• [Extracted records]:
----
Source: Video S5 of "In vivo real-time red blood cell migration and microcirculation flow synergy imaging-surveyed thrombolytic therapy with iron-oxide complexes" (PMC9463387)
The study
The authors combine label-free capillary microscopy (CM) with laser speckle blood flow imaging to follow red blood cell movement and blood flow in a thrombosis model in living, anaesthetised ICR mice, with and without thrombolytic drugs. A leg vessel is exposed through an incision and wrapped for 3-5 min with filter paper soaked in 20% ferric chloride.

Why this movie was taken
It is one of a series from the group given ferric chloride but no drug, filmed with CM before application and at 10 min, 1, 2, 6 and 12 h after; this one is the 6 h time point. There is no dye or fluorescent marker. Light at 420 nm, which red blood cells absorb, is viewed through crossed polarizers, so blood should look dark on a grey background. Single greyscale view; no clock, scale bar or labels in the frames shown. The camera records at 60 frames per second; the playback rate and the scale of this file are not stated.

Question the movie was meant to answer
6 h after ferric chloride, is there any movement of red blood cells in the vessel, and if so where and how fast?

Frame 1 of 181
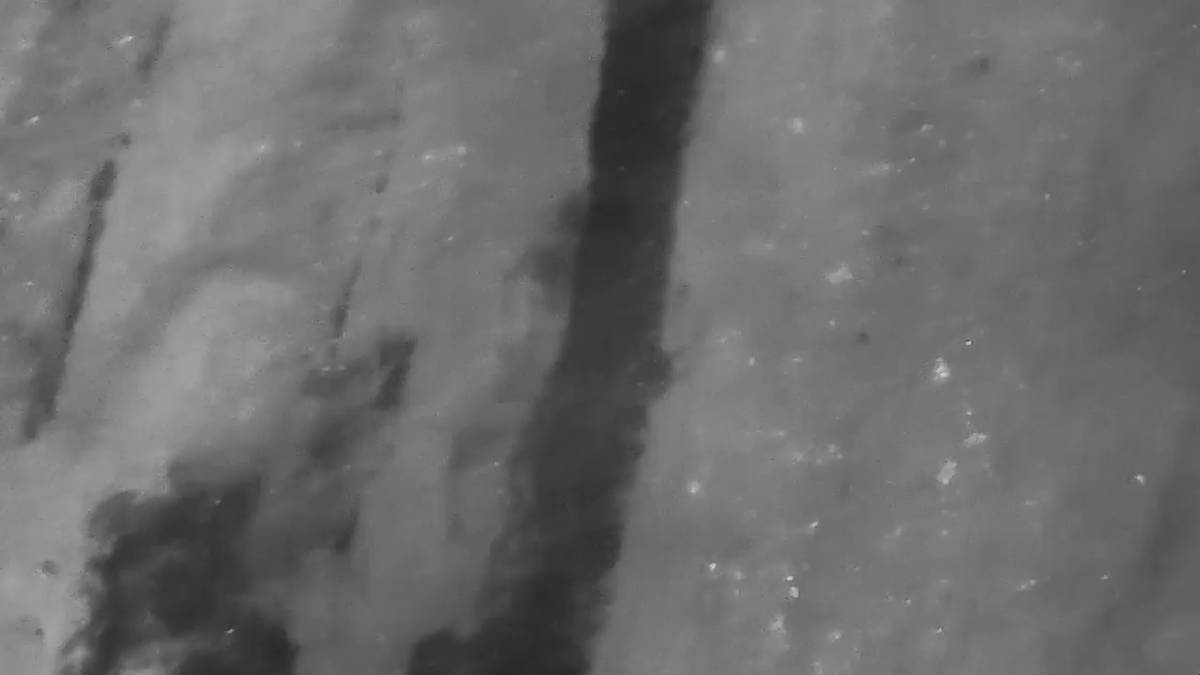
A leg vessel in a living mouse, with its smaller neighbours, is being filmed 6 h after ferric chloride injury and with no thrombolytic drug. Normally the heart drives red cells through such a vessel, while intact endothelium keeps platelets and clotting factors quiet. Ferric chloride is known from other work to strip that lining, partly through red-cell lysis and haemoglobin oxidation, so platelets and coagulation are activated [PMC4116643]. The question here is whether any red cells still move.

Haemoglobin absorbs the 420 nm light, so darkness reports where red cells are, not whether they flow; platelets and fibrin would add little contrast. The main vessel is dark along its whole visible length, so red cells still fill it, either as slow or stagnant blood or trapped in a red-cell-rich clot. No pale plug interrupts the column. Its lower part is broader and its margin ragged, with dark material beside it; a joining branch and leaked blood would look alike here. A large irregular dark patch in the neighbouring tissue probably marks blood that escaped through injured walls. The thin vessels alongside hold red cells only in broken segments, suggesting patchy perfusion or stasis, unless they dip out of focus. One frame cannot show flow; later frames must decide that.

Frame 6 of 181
----
• [Your objective]: Leaving out the pictures, restate word for word the lines above from the one containing "Question the movie was meant to answer" through the end of the records, both ends included.

• [Task response]:
Question the movie was meant to answer
6 h after ferric chloride, is there any movement of red blood cells in the vessel, and if so where and how fast?

Frame 1 of 181
A leg vessel in a living mouse, with its smaller neighbours, is being filmed 6 h after ferric chloride injury and with no thrombolytic drug. Normally the heart drives red cells through such a vessel, while intact endothelium keeps platelets and clotting factors quiet. Ferric chloride is known from other work to strip that lining, partly through red-cell lysis and haemoglobin oxidation, so platelets and coagulation are activated [PMC4116643]. The question here is whether any red cells still move.

Haemoglobin absorbs the 420 nm light, so darkness reports where red cells are, not whether they flow; platelets and fibrin would add little contrast. The main vessel is dark along its whole visible length, so red cells still fill it, either as slow or stagnant blood or trapped in a red-cell-rich clot. No pale plug interrupts the column. Its lower part is broader and its margin ragged, with dark material beside it; a joining branch and leaked blood would look alike here. A large irregular dark patch in the neighbouring tissue probably marks blood that escaped through injured walls. The thin vessels alongside hold red cells only in broken segments, suggesting patchy perfusion or stasis, unless they dip out of focus. One frame cannot show flow; later frames must decide that.

Frame 6 of 181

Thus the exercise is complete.